((

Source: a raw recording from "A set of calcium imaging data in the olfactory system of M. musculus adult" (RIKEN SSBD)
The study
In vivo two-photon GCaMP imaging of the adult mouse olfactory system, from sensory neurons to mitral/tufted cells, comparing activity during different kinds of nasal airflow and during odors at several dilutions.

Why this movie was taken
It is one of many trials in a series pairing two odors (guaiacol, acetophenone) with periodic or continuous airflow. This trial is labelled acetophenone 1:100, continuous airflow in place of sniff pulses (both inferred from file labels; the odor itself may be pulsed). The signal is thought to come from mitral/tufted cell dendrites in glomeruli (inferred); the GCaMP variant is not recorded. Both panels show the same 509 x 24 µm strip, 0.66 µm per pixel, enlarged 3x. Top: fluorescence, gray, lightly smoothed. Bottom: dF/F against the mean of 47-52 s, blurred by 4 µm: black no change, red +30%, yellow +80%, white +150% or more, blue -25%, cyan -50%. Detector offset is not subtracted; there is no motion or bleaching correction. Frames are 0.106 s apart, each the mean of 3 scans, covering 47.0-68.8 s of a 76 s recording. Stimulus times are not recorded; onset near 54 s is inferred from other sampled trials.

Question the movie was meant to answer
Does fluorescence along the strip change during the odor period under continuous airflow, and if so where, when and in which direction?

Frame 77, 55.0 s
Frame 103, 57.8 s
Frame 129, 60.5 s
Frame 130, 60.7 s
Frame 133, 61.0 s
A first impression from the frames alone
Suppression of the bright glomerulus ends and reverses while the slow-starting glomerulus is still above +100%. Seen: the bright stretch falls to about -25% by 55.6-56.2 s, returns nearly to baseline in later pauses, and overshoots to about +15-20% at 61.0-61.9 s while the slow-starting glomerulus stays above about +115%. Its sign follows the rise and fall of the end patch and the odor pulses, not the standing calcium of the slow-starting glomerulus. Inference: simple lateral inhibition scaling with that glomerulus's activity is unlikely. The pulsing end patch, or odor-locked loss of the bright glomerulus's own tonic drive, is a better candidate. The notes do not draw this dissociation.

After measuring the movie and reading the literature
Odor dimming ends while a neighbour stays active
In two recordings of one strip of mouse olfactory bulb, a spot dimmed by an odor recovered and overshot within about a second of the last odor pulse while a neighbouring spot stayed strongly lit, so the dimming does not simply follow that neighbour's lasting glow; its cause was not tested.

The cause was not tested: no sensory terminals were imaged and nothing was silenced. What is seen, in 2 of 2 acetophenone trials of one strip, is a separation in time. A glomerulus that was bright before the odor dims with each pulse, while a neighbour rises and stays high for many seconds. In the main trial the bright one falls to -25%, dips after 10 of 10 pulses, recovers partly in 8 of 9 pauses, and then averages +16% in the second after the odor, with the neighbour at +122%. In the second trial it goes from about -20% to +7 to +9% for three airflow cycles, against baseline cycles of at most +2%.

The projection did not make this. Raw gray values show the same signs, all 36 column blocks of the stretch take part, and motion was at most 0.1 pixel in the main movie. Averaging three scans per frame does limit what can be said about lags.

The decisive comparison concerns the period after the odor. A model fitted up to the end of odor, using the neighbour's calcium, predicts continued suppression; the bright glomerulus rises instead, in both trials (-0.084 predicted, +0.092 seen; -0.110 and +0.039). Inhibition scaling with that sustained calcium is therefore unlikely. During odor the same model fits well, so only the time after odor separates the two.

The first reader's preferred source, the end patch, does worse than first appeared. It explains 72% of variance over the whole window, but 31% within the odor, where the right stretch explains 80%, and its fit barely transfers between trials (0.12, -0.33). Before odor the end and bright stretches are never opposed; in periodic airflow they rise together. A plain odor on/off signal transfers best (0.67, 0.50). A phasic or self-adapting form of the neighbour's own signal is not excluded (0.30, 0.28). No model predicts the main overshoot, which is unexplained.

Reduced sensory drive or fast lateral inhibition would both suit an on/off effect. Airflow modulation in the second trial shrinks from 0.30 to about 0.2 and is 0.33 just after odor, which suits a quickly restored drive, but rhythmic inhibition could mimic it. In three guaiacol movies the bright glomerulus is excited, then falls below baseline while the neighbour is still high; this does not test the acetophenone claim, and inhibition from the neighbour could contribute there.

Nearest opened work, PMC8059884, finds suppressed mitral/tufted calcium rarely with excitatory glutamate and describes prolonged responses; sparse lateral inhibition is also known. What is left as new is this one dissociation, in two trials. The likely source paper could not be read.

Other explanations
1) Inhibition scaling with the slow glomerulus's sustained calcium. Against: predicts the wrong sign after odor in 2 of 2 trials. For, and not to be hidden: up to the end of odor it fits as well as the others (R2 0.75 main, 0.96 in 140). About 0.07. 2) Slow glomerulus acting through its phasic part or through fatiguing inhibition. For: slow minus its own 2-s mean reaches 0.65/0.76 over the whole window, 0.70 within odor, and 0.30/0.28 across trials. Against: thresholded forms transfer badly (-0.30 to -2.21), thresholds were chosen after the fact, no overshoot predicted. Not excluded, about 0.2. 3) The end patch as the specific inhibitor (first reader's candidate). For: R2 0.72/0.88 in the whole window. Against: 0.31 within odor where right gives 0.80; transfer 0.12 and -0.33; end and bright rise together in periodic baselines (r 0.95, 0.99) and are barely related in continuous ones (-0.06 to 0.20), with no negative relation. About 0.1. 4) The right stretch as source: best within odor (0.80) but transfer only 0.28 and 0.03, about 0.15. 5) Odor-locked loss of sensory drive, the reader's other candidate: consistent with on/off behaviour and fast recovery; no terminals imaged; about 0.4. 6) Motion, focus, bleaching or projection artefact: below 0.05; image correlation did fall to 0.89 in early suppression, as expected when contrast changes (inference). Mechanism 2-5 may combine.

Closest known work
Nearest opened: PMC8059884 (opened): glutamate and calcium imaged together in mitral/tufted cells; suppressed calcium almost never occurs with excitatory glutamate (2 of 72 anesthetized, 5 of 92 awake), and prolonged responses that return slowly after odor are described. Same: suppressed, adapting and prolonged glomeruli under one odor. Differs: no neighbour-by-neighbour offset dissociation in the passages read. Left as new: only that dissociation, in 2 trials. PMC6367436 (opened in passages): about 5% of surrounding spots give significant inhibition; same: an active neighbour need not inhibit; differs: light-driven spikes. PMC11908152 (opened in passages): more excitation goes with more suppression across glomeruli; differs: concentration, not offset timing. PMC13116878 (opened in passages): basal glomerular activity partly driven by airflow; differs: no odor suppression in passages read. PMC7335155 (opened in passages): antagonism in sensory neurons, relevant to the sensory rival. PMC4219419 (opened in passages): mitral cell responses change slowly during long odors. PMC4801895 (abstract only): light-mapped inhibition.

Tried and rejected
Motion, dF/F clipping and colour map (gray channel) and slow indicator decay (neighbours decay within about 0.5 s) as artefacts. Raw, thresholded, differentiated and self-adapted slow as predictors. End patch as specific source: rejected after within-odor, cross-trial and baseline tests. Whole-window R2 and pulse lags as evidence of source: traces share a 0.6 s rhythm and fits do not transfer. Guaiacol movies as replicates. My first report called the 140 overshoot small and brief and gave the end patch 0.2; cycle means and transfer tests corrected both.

))

Exercise requirements: Look back at the data above. Transcribe exactly the lines starting at the line that contains "Frame 103, 57.8 s" and ending at the line that contains "Frame 133, 61.0 s".

Output of the exercise:
Frame 103, 57.8 s
Frame 129, 60.5 s
Frame 130, 60.7 s
Frame 133, 61.0 s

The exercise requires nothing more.